The Brown-Peterson forgetting curve was the subject of the previous exercise. We discovered, at least in Peterson's data, forgetting is an example of exponential decay, like the decay of a radioactive substance.
Proceeding left to roght, the firing rate of neurons as related to stimulus intensity has long been believed to be logarithmic. (We'll find out below.) Logarithmic functions have the property of compressing scales. For example, we want our sensory neurons to be able to detect fine differences in a stimulus when the stimulus intensity is low, but we also want them to be able to detect differences when the intensity is high. The problem is, neurons have a limited response range, whereas physical stimuli can vary in intensity over a very large range. The logarithmic function, firing.rate~log(stimulus.intensity), compresses the range of stimulus intensities into something a neuron can handle.
The next graph shows a college student habituating to a loud noise. At first, he jumps. But over repeated trials, the magnitude of the "jump" diminishes, rapidly at first and then more slowly as it approaches an asymptote.
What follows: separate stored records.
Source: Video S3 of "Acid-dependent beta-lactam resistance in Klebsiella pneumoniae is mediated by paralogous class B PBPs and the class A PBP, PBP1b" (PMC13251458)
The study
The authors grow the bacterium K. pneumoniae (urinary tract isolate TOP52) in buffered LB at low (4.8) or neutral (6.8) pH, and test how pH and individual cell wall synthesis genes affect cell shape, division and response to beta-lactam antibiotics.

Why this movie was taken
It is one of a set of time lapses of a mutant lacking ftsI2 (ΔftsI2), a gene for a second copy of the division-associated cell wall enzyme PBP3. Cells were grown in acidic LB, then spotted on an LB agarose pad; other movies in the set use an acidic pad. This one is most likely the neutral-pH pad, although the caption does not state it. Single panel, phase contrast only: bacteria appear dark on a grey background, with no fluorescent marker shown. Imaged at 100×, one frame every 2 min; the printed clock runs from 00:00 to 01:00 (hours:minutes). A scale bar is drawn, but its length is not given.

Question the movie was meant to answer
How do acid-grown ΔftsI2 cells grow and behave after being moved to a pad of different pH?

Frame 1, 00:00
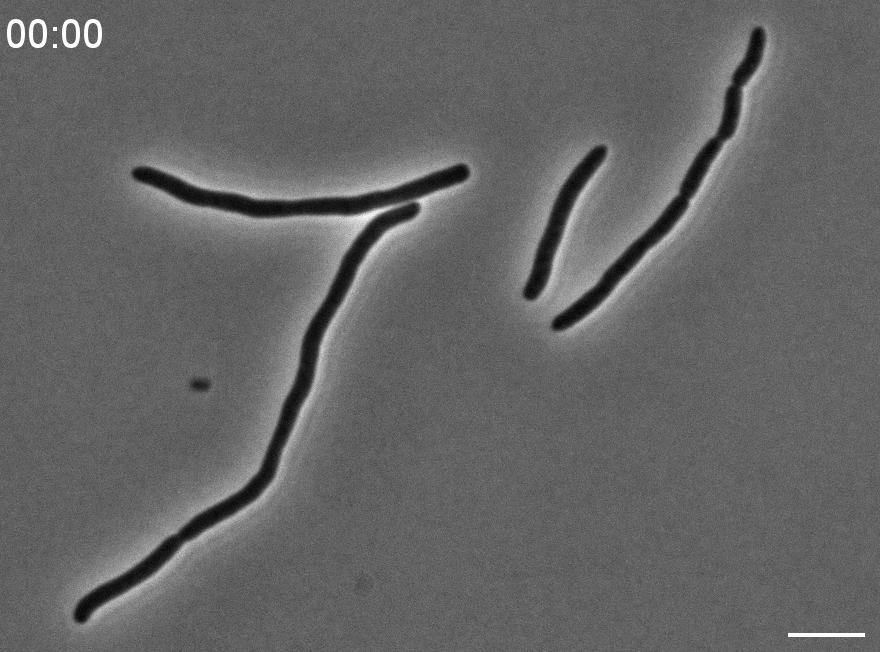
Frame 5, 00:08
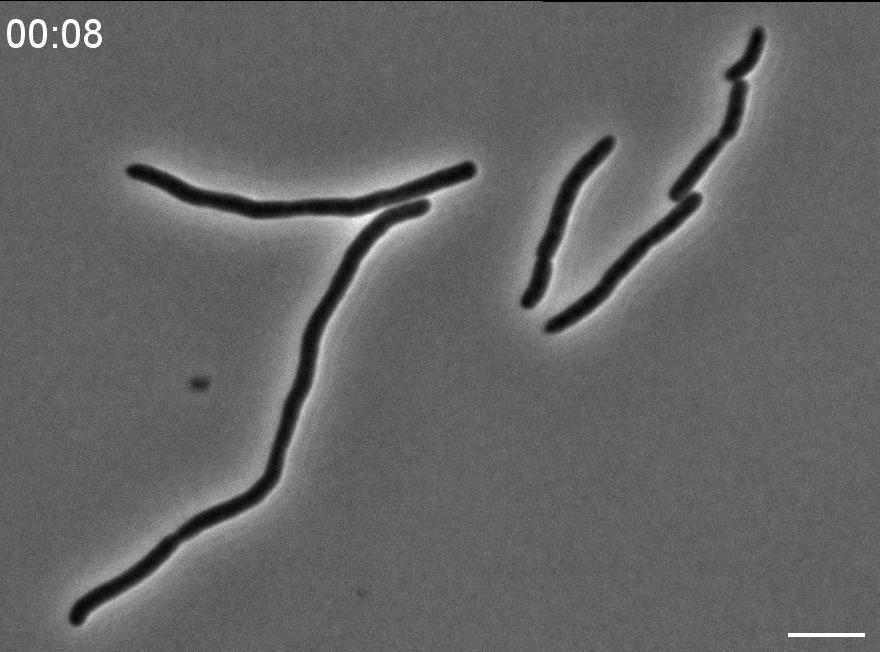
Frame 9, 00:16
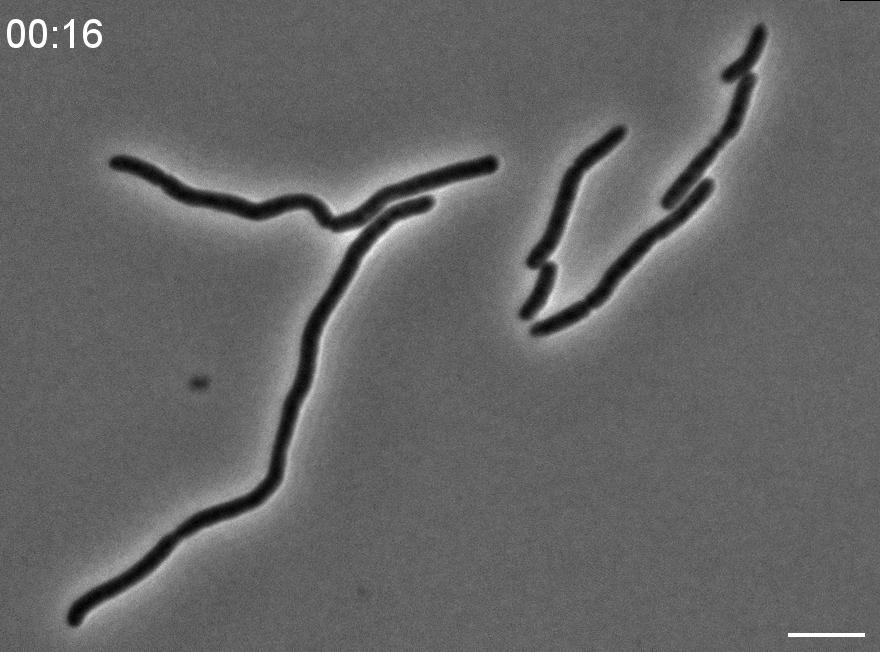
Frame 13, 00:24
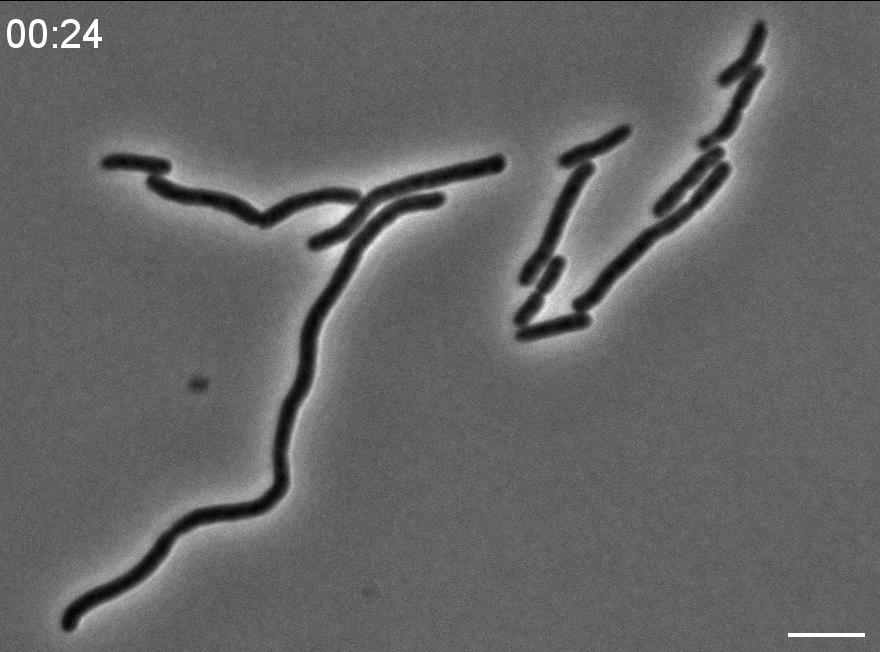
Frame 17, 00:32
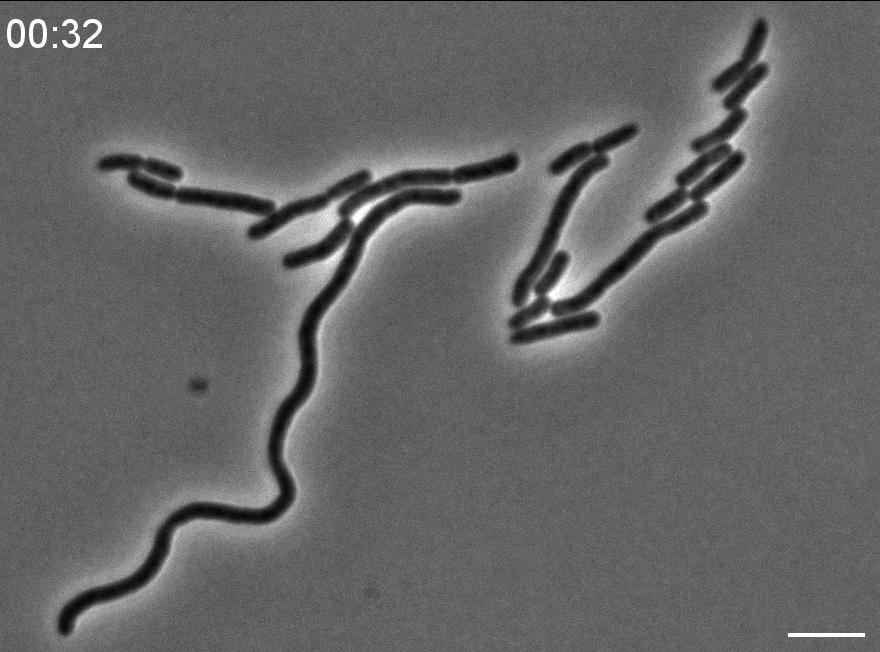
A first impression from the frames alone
Longer filaments resume division later; the longest waits about 40 minutes. Seen: the pre-constricted chain parts by 00:04. The short filament pinches at 00:06 and parts by 00:16. The mid-length upper filament parts at 00:18-00:20. The longest filament shows no clear new site until about 00:38-00:46. All share one pad and stay phase-dark. Inference: recovery may depend on how long a cell was blocked, through limiting divisome protein per length, unsegregated chromosomes, or slower exit from acid physiology. A simple pH switch acting on an already assembled enzyme would be expected to release all filaments together. With four filaments, the order could be chance.

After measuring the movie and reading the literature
Longest filament restarts growth, then division, last
In one field of four acid-grown mutant cells moved to neutral pH, the longest filament was the last to divide, but it also barely grew for its first 20 minutes, so slow general recovery may explain part of the delay and a rule based on length is not established.

What decides the question cannot be run here: there is one neutral-pad field, four cells, and no marker for pH, DNA or the division ring. The cause of the late division stays untested.

Bacteria lacking the acid-specialised PBP3 copy become filaments in acid and divide again at neutral pH. The first reader saw the longest wait longest and suggested that length, or time blocked, sets the delay.

Seen: the longest filament is last. The short one narrows at 00:06, the upper at about 00:12, the lower cell of the chain at 00:14, and the longest at about 00:38-00:46. The ranking is not by length throughout: the chain cell is about half as long as the upper filament and no earlier, contradicting one of three neighbouring pairs. The chain's first parting only completed constrictions present at time zero.

Seen: growth is delayed as well. The longest grows at about 0.25% per minute until 20 minutes, then 1.3%; the break is the same at three thresholds. The upper filament and chain cell speed up at about 8 minutes, to about 2%; the short filament shows no clear lag. A notch stays at 0.23 of the longest filament's length, so both sides restart together. Lasting narrowing follows brisk growth in four of four cells.

Against my reading: the wait after growth restarts is 4-6 minutes in three cells but 18-26 in the longest, so growth lag covers about half its delay. For the first 8 minutes the longest grew no more slowly than the upper filament. On the acid pad a long chain also grew early, so long cells are not simply arrested. I therefore put staggered recovery at 55%, a length effect on division at 20%, and chance at 18%.

The longest filament was not free of constrictions at the start. Its notch was still flagged at 00:58, though not in every late frame, while new sites opened on both sides. One notch cannot tell a stalled site from an inert scar. PI shows no leaky filaments in this field.

The paper reports only that neutral pH restores division. I opened Figs 2 and 6 and the supplement captions; the Fig S5 image could not be opened. The nearest paper I read tested the question in about 100 recovering uropathogenic E. coli filaments: first division took minutes to over 2 hours, with no apparent correlation with length. What is left is a four-cell example of uneven filament recovery in Klebsiella.

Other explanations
1. Length or time blocked delays division itself, by limiting divisome protein or unsegregated DNA; about 20%. For: the longest is last, with 18-26 min left unexplained by growth. Against: the chain lower cell is half the upper filament's length and no faster (1 of 3 neighbouring pairs); 101 UPEC filaments showed no apparent correlation of length with time to first division. Untested: no FtsZ or DNA label.
2. Chance ordering in four unrelated cells; about 18%. For: if order is random the longest is last 1 time in 4. Against: nothing decisive; overlaps with the main explanation.
3. Local effects such as contact or uneven pad pH; about 5%. For: not measured. Against: the upper filament touches the longest and parts at 00:20.
4. Artefact of focus, threshold or drift; about 2%. Against: the 20 min growth break is the same at three thresholds and without frame 3, and the same width method finds the short filament's visible narrowing at 00:06.

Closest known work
PMC9233674 (opened in part) is nearest: UPEC filaments recovering on agarose pads. Same: mixed lengths, growth before first division, pinching towards the ends, rings that form and vanish, about 20% of filaments with later rings closing before earlier ones. It tested this question: first division took from minutes to over 2 h, with no apparent correlation with starting length (Fig 2f, n = 101 for these growth data), attributed to metabolic heterogeneity. Longer filaments were less often viable (means 56 µm viable, 118 µm growing without dividing). Differs: E. coli, filaments from infection and urine. Left as new here: only that similar uneven recovery occurs in Klebsiella ΔftsI2 leaving acid, in four cells.
PMC5061873 (opened in part): E. coli FtsZ-depleted filaments regain division about 40-60 min after FtsZ returns and old potential sites remain usable. Differs: FtsZ loss, population timing.
PMC5736910 (opening of the abstract only): Salmonella PBP3SAL, a similar paralogue.
PMC6884588 (opening of the abstract only): stochastic awakening of persisters enriched by cephalexin filamentation.

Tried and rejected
Length ordering beyond "longest is last": contradicted by the chain lower cell. Division-only delay: growth is delayed too. Longest filament unconstricted at the start: notch at 0.23. Membrane leakage: no PI signal. My own idea that long acid-grown cells simply do not grow: weakened, since the acid-pad chain grew over the first 10 min; that object is several cells segmented as one. Later length fits of the short filament at low thresholds were discarded because the mask splits. Searches for Klebsiella or SOS-type length-dependent recovery found nothing closer.

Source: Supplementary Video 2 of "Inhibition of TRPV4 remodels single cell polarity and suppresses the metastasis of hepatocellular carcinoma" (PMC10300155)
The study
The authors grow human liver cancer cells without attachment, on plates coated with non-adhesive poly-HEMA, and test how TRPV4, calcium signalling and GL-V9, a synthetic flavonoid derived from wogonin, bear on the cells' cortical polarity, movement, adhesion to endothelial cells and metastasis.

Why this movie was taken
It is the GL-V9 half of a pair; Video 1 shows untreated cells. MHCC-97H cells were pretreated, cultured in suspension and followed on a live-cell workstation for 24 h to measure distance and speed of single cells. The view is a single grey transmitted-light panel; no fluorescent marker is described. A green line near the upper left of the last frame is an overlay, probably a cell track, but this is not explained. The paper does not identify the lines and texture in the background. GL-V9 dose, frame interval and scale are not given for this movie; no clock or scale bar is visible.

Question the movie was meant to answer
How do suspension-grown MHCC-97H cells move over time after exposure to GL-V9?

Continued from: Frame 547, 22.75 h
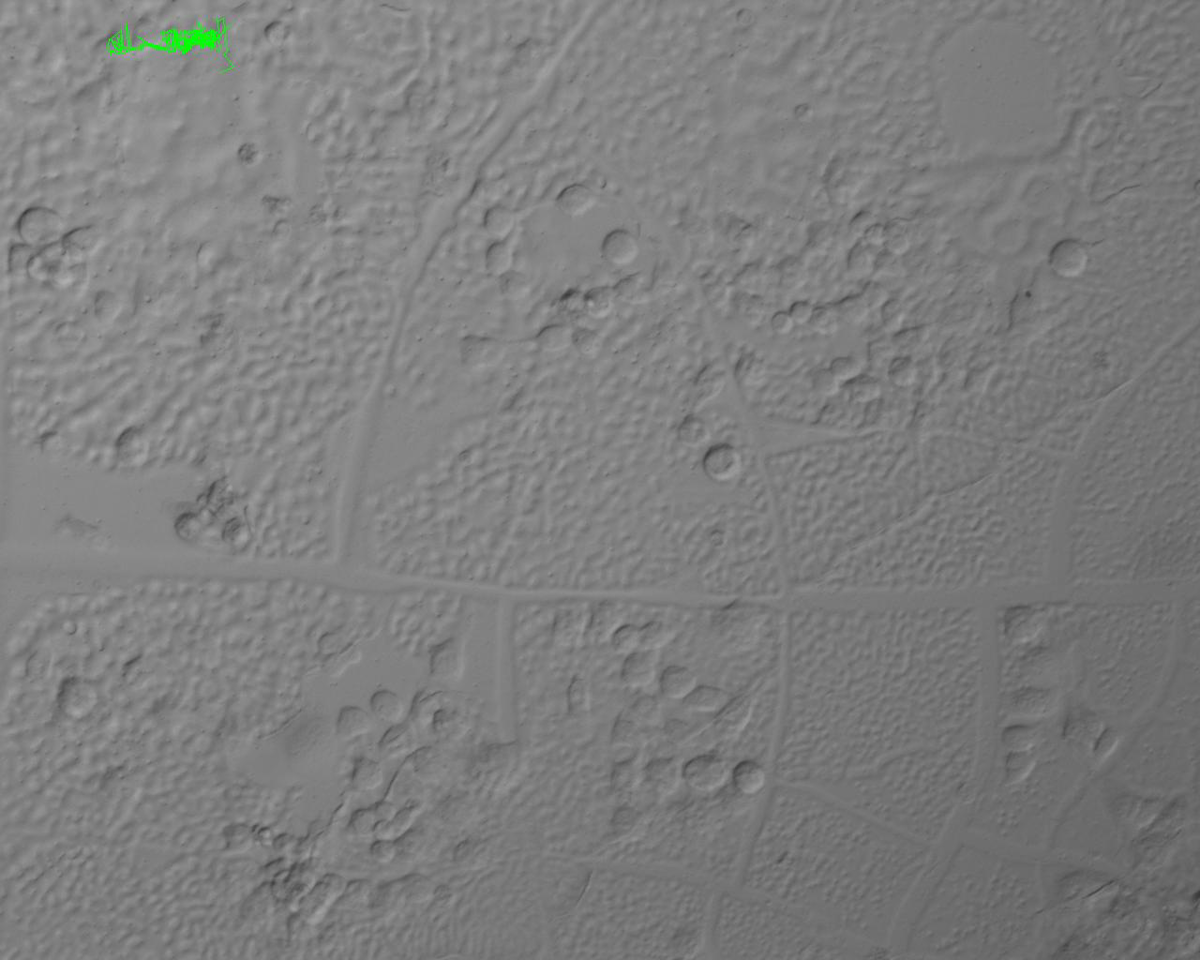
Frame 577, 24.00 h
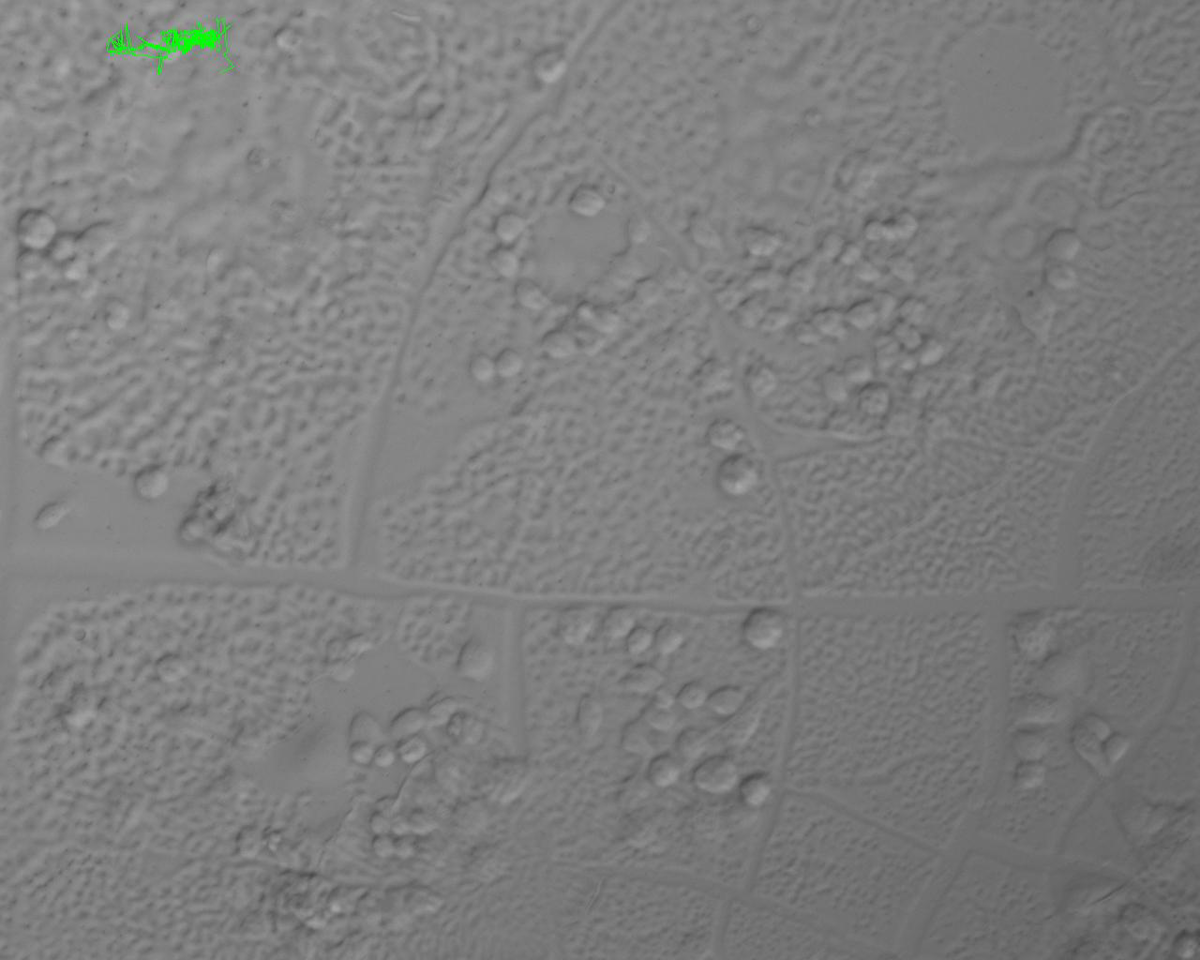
At least four MHCC-97H cells divide within about an hour, strengthening the evidence that GL-V9-treated cells still proliferate under weak anchorage. The sphere on the patch beside the upper central cluster lengthens and is a pair by 23.08 h. The large sphere beyond the upper right cluster becomes two touching bodies by 23.17 h, and they stay paired. Beside the upper central cluster, the angular cell loses its thin process, is a sphere by 23.21 h and a pair by 23.54 h: mitotic rounding, then cytokinesis. The process was therefore more likely cellular than a crease. Another sphere in the upper right cluster becomes a pair by 23.58 h. An angular cell beside the lower-left patch rounds by 23.42 h and is replaced by two small bodies by 23.83 h, probably also division.

Changed focus exaggerates roundness elsewhere. The body on the smooth strip reverses away from the wrinkled group and becomes a compact oval, favouring an intact cell over a fragment.

The track turns back toward its starting area and adds a short spur, ending only about two cell diameters from where it began. This cell shows no sustained migration.

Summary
Poly-HEMA limits integrin anchorage, so at first actomyosin cortical tension keeps MHCC-97H cells round, while contacts between cells, probably cadherin-based, hold them in clusters. In the first 0.6 h, singles drift together and some lodge against neighbours. From about 2.3–2.6 h, cells at cluster edges flatten, and by 4.8–5.3 h some crawl about one cell diameter out of their clusters, one behind a broad lamella. Gripping and rounding recur, most broadly around 15 h on the lower-left smooth patch, a gap in the coating present from the start. From about 5 h, and often after 7.5 h, flat or angular cells round up and cleave into equal pairs; more than 20 such sequences are visible. A few unusually large spheres instead become several lobes at once (5.1, 10.9, 16.6 and 21.1 h). Clusters loosen from about 4 h and are open groups by 18.92 and 24.00 h, through weak contacts, substrate traction and added daughters. A few cells become granular, dark and shrunken, notably in the left trio after 5 h and near the coating seam after 6.2 h, suggesting apoptosis. Death and proliferation coexist.

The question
Partly answered. After GL-V9, most cells move locally and intermittently: they jitter, roll, exchange neighbours, or briefly spread and crawl about a cell diameter before rounding or reversing. The longest early displacements, by 0.58 h, look like flow or rolling. The one tracked cell stays within about 4.5 by 2 cell diameters and ends about two diameters from its start; some late jumps look like tracking error. In the untreated companion movie, the one tracked cell covers about 8 by 6 cell diameters in long, persistent runs, if pixel size is the same. That difference fits reduced movement after GL-V9, but with one track each and no scale, population speed and the drug's effect cannot be judged. Untreated cells also spread and divide, so neither behaviour is specific to GL-V9.

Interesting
1. Cells repeatedly grip, crawl and round up at smooth patches. Gaps in the poly-HEMA could permit weak integrin adhesion, so the cells are probably not fully detached. I am fairly confident of the spreading, less of the gaps. Paxillin and labelled-fibronectin imaging, with a coating check, would test this.

2. Clusters open over hours while their cells divide. Weak cadherin junctions, substrate traction and proliferation could each contribute. I am confident of the loosening and the divisions, not of their shares or any link to GL-V9. E-cadherin imaging with a division block or contractility blockers, in treated and untreated cells, would separate them.

3. Large spheres sometimes become three or more bodies, and one leaves a ragged, probably dying cell (5.1–5.7 h), while ordinary spheres make equal pairs. Multipolar mitosis of polyploid cells could link division to death; blebbing is the alternative. I am only moderately confident. A histone reporter with a caspase-3 sensor and lineage tracking, with an untreated control, would test it.

On the second line, we begin with Hick's law of information, which states that the time it takes to respond to a situation is a logarithmic function of how much information there is to process. It's hard to read the two examples, but the first is the James Bond Museum in Sweden, which is offered as a bad example of information load. Information overload makes it difficult for visitors to decide where to go next. A well designed webpage is offered as a good example.
The next image is Fechner's psychophysical law, which states that the change in subjective intensity of a stimulus is a logarithmic function of the change in physical intensity. Stevens' power law is a modification of Fechner's law. Stevens claimed that the relationship is actually log-log, or a power function. Notice that for a stimulus such as brightness of a light, something like Fechner's law appears to hold, but for electric shock the perceived intensity increases ever more rapidly as the physical intensity goes up.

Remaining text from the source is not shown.